The Body Lovers
- First edition (publ. Dutton)
- Author: Mickey Spillane
- Publication date: 1967

= The Body Lovers =

1967 novel by Mickey Spillane

The Body Lovers (1967) is a novel by American crime writerMickey Spillane, featuring private investigator Mike Hammer.

==Plot summary==
This story opens with Mike Hammer moving through the dark streets of the city when he hears a child emit a terrible scream of fear. When he finds the child he also discovers the nude body of a murdered beautiful woman who had been beaten to death with a whip. This begins a complicated and baffling case involving the deaths of a few more women, a murdered newspaper reporter who was tracking some aspects of the case and the sordid life of the prostitutes in the city.
The newspaper reporter community and the police department ally themselves with Hammer, but despite all the effort, there are few clues, so in typical Hammer style, Mike creates them.

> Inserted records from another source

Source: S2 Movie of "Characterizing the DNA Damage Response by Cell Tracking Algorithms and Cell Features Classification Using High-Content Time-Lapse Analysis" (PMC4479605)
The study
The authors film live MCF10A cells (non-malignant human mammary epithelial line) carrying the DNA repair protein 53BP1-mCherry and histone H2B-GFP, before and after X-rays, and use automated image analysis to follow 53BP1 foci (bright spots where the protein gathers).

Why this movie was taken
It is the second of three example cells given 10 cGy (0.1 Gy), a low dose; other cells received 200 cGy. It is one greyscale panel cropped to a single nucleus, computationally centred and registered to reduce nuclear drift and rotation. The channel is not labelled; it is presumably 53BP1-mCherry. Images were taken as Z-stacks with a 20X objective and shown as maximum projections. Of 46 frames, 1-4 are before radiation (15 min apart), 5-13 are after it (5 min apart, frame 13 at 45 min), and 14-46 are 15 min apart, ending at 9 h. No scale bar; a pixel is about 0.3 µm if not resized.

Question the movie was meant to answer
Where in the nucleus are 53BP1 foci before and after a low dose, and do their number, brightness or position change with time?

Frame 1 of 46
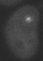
This is the nucleus of a living mammary epithelial cell, in which 53BP1 (presumably the mCherry fusion shown here) patrols the chromatin as a mostly mobile pool. In other work, a double-strand break activates the kinase ATM, which marks the flanking chromatin with γH2AX. MDC1, RNF8 and RNF168 then build ubiquitin marks that, together with methylated histone H4, hold 53BP1 in place. The accumulated protein restrains resection of the DNA ends and favours end joining, and it disperses as repair finishes. A dose of 10 cGy should make only a few breaks per nucleus, so the experiment asks whether so small an insult adds foci that stand out from those the cell already carries.

It already carries one. Before any radiation, most 53BP1 is spread thinly through the nucleoplasm, but one large, bright, slightly elongated focus sits well inside the nucleus toward one end, with a softer halo that could be looser 53BP1 or out-of-focus light. Its size and solitude suggest a 53BP1 nuclear body, which in G1 cells shelters DNA left under-replicated in the previous cycle; a spontaneous break, or two adjacent ones, is also possible. A dim patch toward the opposite end, where 53BP1 is sparse, is probably a nucleolus.

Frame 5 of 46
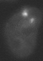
The nucleus is building a second 53BP1 focus, and it starts at about the time of the X-rays. Nothing stands out at this site in the first three frames. A small, faint accumulation appears close to the nuclear edge in frame 4, listed as the last before the dose. By the first frame after 10 cGy it holds about four times as much signal and is the brighter of the two foci, which stay about 3 µm apart and are therefore probably the same two sites.

What began this focus is uncertain. If frame 4 came before the dose, a spontaneous lesion is the likely cause. However, another nucleus given 10 cGy also gains its first bright foci in frame 4, and one given 200 cGy already shows a shower of small foci in its fourth frame. Frame 4 may therefore have been taken at or just after the dose, which would make an X-ray break plausible.

The original focus keeps about the same signal and switches between rod-like and rounder shapes, which suggests flexible chromatin or a changing view of it. Its stability fits a nuclear body or a slow-to-repair break. A faint haze deeper inside, beside the inner focus, is stronger than in frame 4 and may be 53BP1 starting to gather at a third site.

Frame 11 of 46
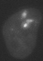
A third 53BP1 accumulation becomes clear between about 5 and 35 min after irradiation, in the same end of the nucleus and deeper inside than the other two. It rises from a faint haze to a soft patch by 15-20 min, blurs again, then appears as the sharpest, brightest focus. The timing suits ATM-driven recruitment to an X-ray break. In other work X-ray foci rise rapidly after exposure (PMC5855741), and in another nucleus given 10 cGy a new rim focus is visible at 5 min and bright by 10 min. However, the last jump takes only 5 min: the peak nearly triples while the total signal there rises by less than half, the edge focus dims and the nuclear texture sharpens, so a focal shift probably contributes. A pre-existing lesion brought into focus remains possible.

The mobile 53BP1 pool thins as the three large foci fill, falling by about a fifth from its level before the X-rays. Much of the gathering is therefore probably real recruitment from the nucleoplasm.

The two older foci persist, becoming lobed, compact or rod-like from frame to frame, perhaps as clustered 53BP1 domains shift on flexible chromatin. A faint speck on the opposite flank, seen clearly only now, may be a small new focus.

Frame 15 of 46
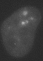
The nucleus begins to lose 53BP1 from its large foci, and the original inner focus comes apart. That focus is a single rod until 45 min after irradiation, is two small, touching spots by 60 min, and by 75 min one lies beside the deep focus while the other sits clearly apart. The rod was therefore probably two neighbouring 53BP1 domains that chromatin motion pulled apart, although fission of one body, or nuclear tilt separating overlapping sites in projection, could look the same. This weakens my single nuclear body reading.

The deep focus stays brightest but fades from 45 min onward, losing about two fifths of its signal by 75 min. The edge focus holds its total until 60 min, then drops by nearly half in 15 min. The nucleoplasm brightens over the same interval, back to near its level before the X-rays. That argues against bleaching and fits 53BP1 leaving marked chromatin for the mobile pool as repair progresses, though a focus change may contribute. In other work, X-ray foci likewise begin to decline within about 75 min (PMC5855741).

The flank speck persists weakly, supporting a real small focus. Another speck sharpens at the opposite end by 75 min, too briefly seen to call a late radiation focus.

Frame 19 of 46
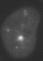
The nucleus largely dismantles its older 53BP1 foci while a new site assembles elsewhere. Between 75 and 120 min after irradiation, the edge focus, the deep focus and the two fragments of the original rod fade to weak patches. The mobile pool stays high and the small opposite-end speck stays sharp over the same frames, so bleaching or a general loss of focus is an unlikely cause. Release of 53BP1 as local marks are erased is more likely. The edge focus partly returns, two-lobed, by 135 min, so fading there cannot be read as finished repair.

Near the nuclear centre, a focus absent at 105 min is clear by 120 min and the brightest in the nucleus by 135 min, when it holds two to three times as much signal as 15 min earlier. The deep focus is still faintly visible about 3-4 µm away, so this is probably not that focus having moved. Its onset is late for a direct X-ray break; a spontaneous or replication-linked break, or delayed processing of a lesion, is plausible.

The opposite-end speck, which I had held back from calling, persists throughout and is a genuine small focus. The flank focus strengthens, stretches into a rod, then compacts, perhaps on moving chromatin.

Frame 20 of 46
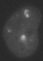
The edge site holds 53BP1 strongly again at 150 min: over this 15 min its two faint lobes become a bright curved band ending in a compact spot. Such a regained focus at the same place suggests that the lesion and its marked chromatin were still there during the fading. The band may be several 53BP1 domains strung along a folded chromatin stretch. In other work, super-resolution imaging finds irregular 53BP1 foci that stretch and collapse and contain subcompartments of different mobility, alongside compact foci that stay still (PMC12461648).

The central focus dims and blurs, with a diffuse tail beside a dark area that is probably a nucleolus. It loses about a quarter of its total signal, so it could be releasing 53BP1, but one site sharpening as another softens also fits a change in focus or nuclear tilt.

The opposite-end speck no longer stands out, either repaired or out of view. The flank focus persists as a small crescent, so its chromatin is probably still rearranging.

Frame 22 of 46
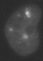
The central site is probably giving up 53BP1 while the edge site keeps and condenses its own. At 165 min the central focus still has a sharp core within a haze, but by 180 min a broader, dimmer patch remains beside a dark, probably nucleolar, region. Its peak falls by about a third in that last step but its total by only about a fifth, so spreading or defocus accounts for part of the change. It still holds the second strongest signal in the nucleus. Having lasted about an hour so far, it behaves like a transient lesion moving toward repair. The edge focus brightens over the same 15 min and the flank focus holds its own, so bleaching cannot explain the loss.

The edge band straightens into a row of lobes, then gathers into a bright core with a faint tail. The flank crescent likewise becomes a compact spot. Both suggest flexible damaged chromatin that refolds while still holding 53BP1, though nuclear tilt could change these shapes too.

A faint patch between the edge and flank sites persists, perhaps as a minor accumulation. A weak speck toward the opposite end, present in both later frames, may be the earlier one in a dimmer state.

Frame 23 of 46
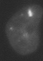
The edge site gathers still more 53BP1 while the central site keeps losing its own. Between 180 and 195 min the edge focus takes up its faint tail and its dimmer lobe brightens to match the core, leaving one compact rod, the brightest structure in the nucleus. Its total signal rises by about two fifths, so the marked chromatin there has probably bound more 53BP1 as well as folding together, though better focus could sharpen it too. This site, first seen in frame 4, is still enriched more than three hours after the X-rays, so it probably holds a slow-to-repair lesion or a nuclear body.

The central focus breaks down into two weak specks in a haze and loses another third of its signal, leaving about a third of what it held at 135 min. That supports my reading that it is releasing 53BP1 as repair nears completion. Opposite changes in one nucleus suggest that each site's local marks set its 53BP1 level, although tilt could favour one site over the other.

The flank focus dims, losing up to half of its small total. The faint patch near the edge site and the speck toward the opposite end both persist, supporting them as small, real accumulations.

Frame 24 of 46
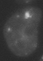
The edge site's marked chromatin is unfolding again while still holding most of its 53BP1. By 210 min the compact rod has become a broader, slightly dimmer block with a short side arm reaching toward the near end of the nucleus. A 53BP1-bound domain has probably swung out of the cluster, so the packing I described at 195 min was temporary. Rotation of the nucleus could also expose a domain that was previously hidden behind the others, and the small dimming is not enough to call repair.

The central site has lost its two specks and keeps only a faint haze, which further supports 53BP1 release there about 90 min after the focus became clear.

The flank focus stays compact and the faint patch near the edge site persists, now close to the nuclear rim. Weak specks sharpen near the rim toward the opposite end, but one frame cannot separate new small foci from a changed view of the nucleus.

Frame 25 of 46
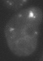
The edge site packs its 53BP1 more tightly again, while a separate focus appears on the opposite flank. By 225 min the broad block has become a brighter, compact wedge, and its side arm is now a discrete spot beside it. This supports the idea of a distinct 53BP1-bound domain on a flexible chromatin link, and the rebound shows that the dimming at 210 min was not repair. Sharper focus could contribute to the brightening.

The new focus lies near the rim beside the dark, probably nucleolar, region, where no spot stood out 15 min earlier. Nearly four hours after 10 cGy it is late for a direct X-ray break, so a spontaneous or replication-linked lesion is plausible. The edge focus shifts by roughly half a micrometre toward that side, but the flank and intermediate foci keep almost the same distance from the rim. There is thus only weak sign of a roll, though an older site may still have come into view.

The flank focus stretches into a wedge again. The weak rim specks toward the opposite end disappear, so they do not count as lasting foci.

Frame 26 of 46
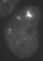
The edge site opens into at least three 53BP1-rich arms that stay joined at a bright core. By 240 min the compact wedge has become a Y, and the spot beside it is gone, probably drawn into the brightest arm. Damaged chromatin seems to keep refolding without releasing much 53BP1, which favours a cluster of linked domains over one solid body, although a turned nucleus could reveal arms that overlapped before.

The opposite-flank focus fades to a faint patch within 15 min. That is quick for assembly and repair of a new lesion, so a site passing through view is at least as likely.

The intermediate focus brightens and lengthens, strengthening the case for a real 53BP1 site there. The flank focus dims and splits into two touching lobes, perhaps neighbouring domains separating. A weak speck deeper toward the opposite end needs to persist before it counts.

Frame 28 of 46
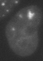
The edge site keeps its 53BP1 but spreads it more evenly over its domains. By 255 min the Y has become a broad wedge with faint spurs, and by 270 min an elongated bar with one side arm. The peak falls by about a sixth while the total signal and the bright area barely change, which fits refolding of linked, marked chromatin better than release, so the lesion or nuclear body is probably unresolved at 4.5 h.

The flank focus blurs into a streak, then returns as one compact spot, so the two lobes at 240 min did not separate lastingly. It moves about a micrometre further from the rim. The intermediate focus shifts the same way by about half as much, and the opposite-flank patch vanishes, but the edge focus hardly moves. The nucleus could be rolling slightly, or these foci could be moving with local chromatin.

The intermediate focus tightens, then dims, too briefly to call repair. The deep speck no longer stands out, so it does not count. A neighbouring nucleus shows several compact foci, though movement or focus may have revealed them.

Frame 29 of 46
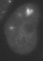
The intermediate site is probably releasing 53BP1, while the edge and flank sites hold on to theirs. By 285 min the intermediate focus is only a faint streak, its second successive dimming. The nucleoplasm and flank focus stay about as bright, so bleaching or general loss of focus is an unlikely cause. The decline now fits erasure of the local ubiquitin marks as repair finishes better than it did at 270 min, but this site has been faint before and could still drift out of focus or recover.

The edge site keeps its bar-and-arm arrangement for a second frame, which suggests that the linked 53BP1 domains can hold a shape for at least 15 min. The bar's inner end dims slightly and the arm separates more clearly, a change small enough for local refolding or tilt to explain, so there is no sign of resolution.

The flank focus stretches from a spot into a short rod without obvious loss of 53BP1, continuing its reversible shape changes. No new focus stands out.

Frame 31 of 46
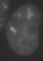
The edge site unravels and probably loses 53BP1, while the flank site gains it. By 300 min the bright bar-and-arm becomes a dimmer zigzag holding about half as much signal, and by 315 min a string of weak beads, with a faint side arm, holding about a third. This is the strongest support yet for linked 53BP1 domains along a flexible chromatin stretch. Unlike at 270 min, total brightness drops sharply and the bright area shrinks, so spreading alone cannot explain it. Some release is likely, but this site has faded and recovered before, so repair cannot be called.

The flank focus lengthens and brightens, its total rising about threefold in the last 15 min, to become the strongest in the nucleus. That rules out bleaching as the common cause and suggests recruitment there. The dark, probably nucleolar, regions also change outline, so rolling or refocusing may favour one site over the other.

The intermediate focus regathers into a weak spot, so release there is not complete. Beside it, a rim speck appears at 300 min and strengthens by 315 min, perhaps a small new accumulation.

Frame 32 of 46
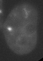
The edge site probably continues to lose 53BP1, while the flank site draws more in and packs it into one compact body. By 330 min the edge beads have become a thin, faint strand with a weak side branch, its signal falling by nearly half again. The marked chromatin seems to stay extended as 53BP1 leaves it, which strengthens the case for release, though this site has recovered from such a low before.

The flank rod collapses within 15 min into a rounded spot, the brightest in the nucleus. Its total signal rises by about half while its core narrows, so folding of linked domains alone does not explain the gain and new recruitment is likely. Both sites keep roughly their distances from the rim and the nucleolus-like regions change little, so rolling is a weaker explanation than at 315 min, although focus could still differ.

The intermediate spot and rim speck both fade to faint haze. Their gains at 315 min were therefore short-lived, and the rim speck does not yet count as a lasting focus.

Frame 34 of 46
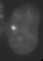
The edge site has now lost most of its concentrated 53BP1. Its faint strand breaks into separate weak specks by 345 min, the inner one brightest, and by 360 min two dim specks remain in a haze. This third successive drop, now with the strand's continuity gone, strengthens the case for release from marked chromatin as a long-lived lesion or nuclear body resolves. The nucleolus-like regions also blur by 360 min, so defocus may exaggerate the loss, and this site has recovered before.

The flank site keeps its 53BP1 and is the only strong focus left. It broadens as its peak dips at 345 min, then regains a bright core with a side lobe by 360 min. That reversible trade between area and peak supports refolding of linked domains over large gains or losses of protein.

The intermediate site stays a faint patch, while the rim speck disappears and so does not count. The nucleus develops a shallow waist on the side opposite the flank focus, so deformation or rolling may also alter these shapes.

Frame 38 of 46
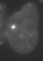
The flank site gains 53BP1 while it repeatedly refolds, with no sign of resolving by 7 h. Its focus stretches into a wedge by 375 min, opens into two dimmer, touching lobes at 390 min, regains a bright head with a tapering tail at 405 min, then becomes one rounded, bright spot by 420 min. At 390 min the peak drops by about a third but the total by less than a tenth, as expected if linked domains spread apart and then draw together. Over the whole hour the total rises by about two fifths, so recruitment continues alongside the refolding.

The edge site does not recover as it did earlier. Its weak specks merge into a faint patch, then fade by 405 min, which strengthens the case for 53BP1 release. However, a small speck appears near the tip of that end at 405 min and sharpens by 420 min. It could be a remnant carried outward as that end tapers, or a new accumulation.

The nucleus loses its waist and gains a notch between the flank focus and the tapered end, so deformation or rolling could also reposition foci. A weak haze near the nuclear centre recurs through these frames but is too diffuse to call a focus.

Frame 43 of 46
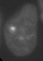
The flank site may now be starting to give up 53BP1, more than 8 h after irradiation. Its focus stays compact and bright through 450 min, then opens into two dimmer lobes at 465 min. It rounds up again by 480 min without regaining its peak, and at 495 min it is broader but still dim. Earlier refolding restored the brightness when the domains packed together, so this failure fits modest release. However, the nuclear margin beside it also blurs, so local thinning or defocus could account for the loss, and repair cannot be called.

The weak deeper spot persists as a haze, then gathers into a small focus from 465 min onward, so it now counts as a real, weak 53BP1 accumulation. It could be a late lesion or an older site re-enriching. By 495 min a faint strand runs from near it toward the opposite flank, perhaps 53BP1-bearing chromatin beside a nucleolus or a fold in the nucleus.

The tip speck vanishes by 435 min and the edge site stays empty, further supporting its resolution.

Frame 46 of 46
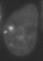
The flank site repacks its 53BP1 but ends the movie lower, while a new accumulation appears beside it at the nuclear rim. The broad flank focus regains signal and a bright core by 510 min and is most compact and brightest at 525 min. The dip I read as release at 480-495 min was therefore at least partly reversible, by refolding or refocusing. By 540 min, however, its total has dropped by about a quarter from 510 min, so modest release remains possible.

The rim focus is absent at 510 min, distinct at 525 min and slightly brighter at 540 min. It is too late to be a prompt response to an X-ray break; a spontaneous or replication-linked lesion is plausible. The nuclear notch fills out just beforehand, so reshaping or rolling may instead have exposed an older site. The flank focus loses about as much signal as the rim focus holds when it appears about 2 µm away, so a domain separating from it also cannot be excluded.

A weak speck toward the rounded end persists for two frames. The deeper focus stays weak and hazy around a small core, and the strand disperses. At 9 h the edge site remains empty, and this nucleus alone does not separate a dose-induced set of foci from background turnover.

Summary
53BP1 moves freely through this mammary epithelial nucleus until chromatin around a lesion is marked to hold it; in other work, these marks are γH2AX-driven ubiquitin and methylated histone H4. It then restrains DNA-end resection and favours end joining. The nucleus first held one large inner focus. An edge focus appeared in frame 4, around the time of the X-rays. A deep focus became clear by about 35 min after 10 cGy, and a small flank focus was visible by then. As these foci filled, the mobile pool thinned by about a quarter by 45 min, then recovered as they emptied. The inner focus split at 60-75 min, and it and the deep focus faded by 120 min. A central focus appeared at 120 min and was almost gone by 210 min. The edge site dimmed, recovered by 150 min, held its highest level from about 195 to 285 min, unravelled into a strand by 330 min and was empty from about 405 min, probably because 53BP1 was released. The flank focus became the strongest by 315 min, kept gaining until about 450 min and lasted, somewhat reduced, to 540 min, when a new rim focus lay beside it.

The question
The movie answers this partly. It shows where foci sit and how they change: one inner focus at the start (frames 1-3), joined by a faint edge focus in frame 4. Later foci lie at the edge, flank and centre (frame 20), with a brief one on the opposite flank (frame 25). Clear foci stay few, roughly one to four, while brightness changes strongly and dominance passes from edge to flank (frames 25-32). Most sites keep their approximate positions, with local refolding. The edge and deep foci (frames 4-11) are the best radiation candidates. Frame 4 is listed as before the dose, but another 10 cGy nucleus gains its first bright foci in that frame too, and a 200 cGy nucleus already shows many small foci in its fourth frame, so its timing is doubtful. In a third 10 cGy nucleus new foci appear by 5 min, and the brightest of them fades by about 2.5 h. Background turnover also occurs without dose: in another nucleus filmed for 6.5 h before irradiation, foci appear and fade over hours. One nucleus therefore cannot separate dose from background.

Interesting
First, the edge focus repeatedly changes between compact bodies and strings (frames 20-32), often with little change in total signal. This could be linked 53BP1 domains on flexible chromatin, like the irregular, stretching foci with subcompartments seen by super-resolution elsewhere (PMC12461648). Confidence is moderate, because rolling and projection also change shape. Fast 3D super-resolution imaging with labelled chromatin would test it.

Second, the edge site empties as the flank site starts to fill, and the flank focus then persists to 9 h. Local lesion type or chromatin state may set 53BP1 lifetime; the persistent site could be a nuclear body or a slow-to-repair break. I am fairly sure the fates differ, but unsure why. Photobleaching recovery at each site, followed by γH2AX, RIF1 and heterochromatin staining of the same nucleus, would help.

Third, a weak focus gathers from 465 min, out of a faint haze near where the central focus faded, and remains as a small core at 540 min. It could be a lesion re-engaging 53BP1, or a separate one. Confidence is low, since nuclear rolling makes positions unreliable. Tagging a locus or nucleolus as a landmark, with a replication marker such as PCNA, could distinguish these.

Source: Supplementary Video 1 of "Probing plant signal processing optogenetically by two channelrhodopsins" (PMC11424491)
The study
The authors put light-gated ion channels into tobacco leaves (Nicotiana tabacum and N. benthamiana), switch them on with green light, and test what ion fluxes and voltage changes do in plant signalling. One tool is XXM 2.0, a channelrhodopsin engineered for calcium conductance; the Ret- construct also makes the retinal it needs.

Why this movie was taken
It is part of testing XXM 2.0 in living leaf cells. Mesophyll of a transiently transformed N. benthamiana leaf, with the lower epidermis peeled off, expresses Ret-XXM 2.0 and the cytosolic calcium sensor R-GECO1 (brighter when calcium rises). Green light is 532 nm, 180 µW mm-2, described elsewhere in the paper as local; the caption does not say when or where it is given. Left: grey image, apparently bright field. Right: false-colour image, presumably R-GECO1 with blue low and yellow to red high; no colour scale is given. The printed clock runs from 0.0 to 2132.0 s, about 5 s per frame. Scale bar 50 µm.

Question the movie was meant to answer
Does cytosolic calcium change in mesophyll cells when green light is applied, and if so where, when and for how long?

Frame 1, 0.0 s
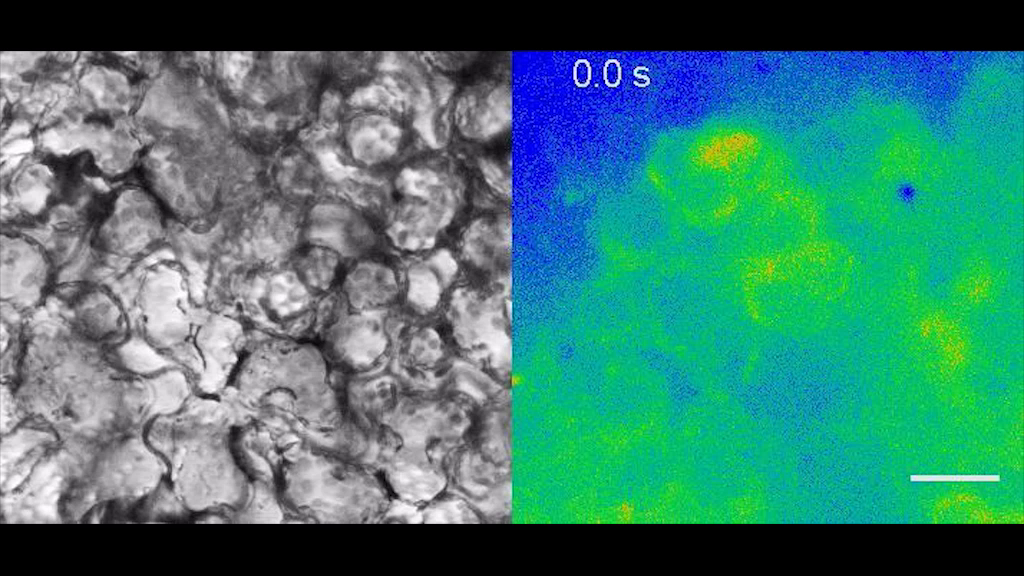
The tissue is spongy mesophyll, exposed by peeling off the lower epidermis: rounded and lobed photosynthetic cells, roughly 30 to 60 µm across, many with chloroplasts visible as granules inside. In cells like these, a large vacuole presses the cytosol into a thin layer under the plasma membrane. Resting cytosolic calcium is typically near 100 nM, kept low by pumps and exchangers against far higher levels in the wall space and vacuole, so opening even a modest calcium conductance can send a strong signal. XXM 2.0 supplies that conductance on demand, using retinal made by the cell itself, and R-GECO1 reports the result. The experiment asks whether green light alone raises calcium, whether the rise stays where the light falls, and how quickly the cells clear it.

At the start the cells are probably near rest. R-GECO1 is low to moderate and uneven: a few cells show brighter rims and patches, the strongest along one side of a rounded cell, while one neighbouring area is almost dark. R-GECO1 brightness also depends on sensor amount and cytosol thickness, so this pattern may reflect patchy transient expression rather than calcium differences. A single frame cannot separate these, nor exclude slight channel activation by the sensor's own excitation light.

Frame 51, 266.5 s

He plays the white knight to some women who have reached the depths, pounding a pimp who regularly beat his women into a bloody pulp in order to make the point. Mike uncovers a sadistic ring made up of international figures where women at a low point risk their lives for a fortune in a desperate attempt to pull themselves up. In the end, Velda comes through for Mike and he defeats the ring by literally blowing it away.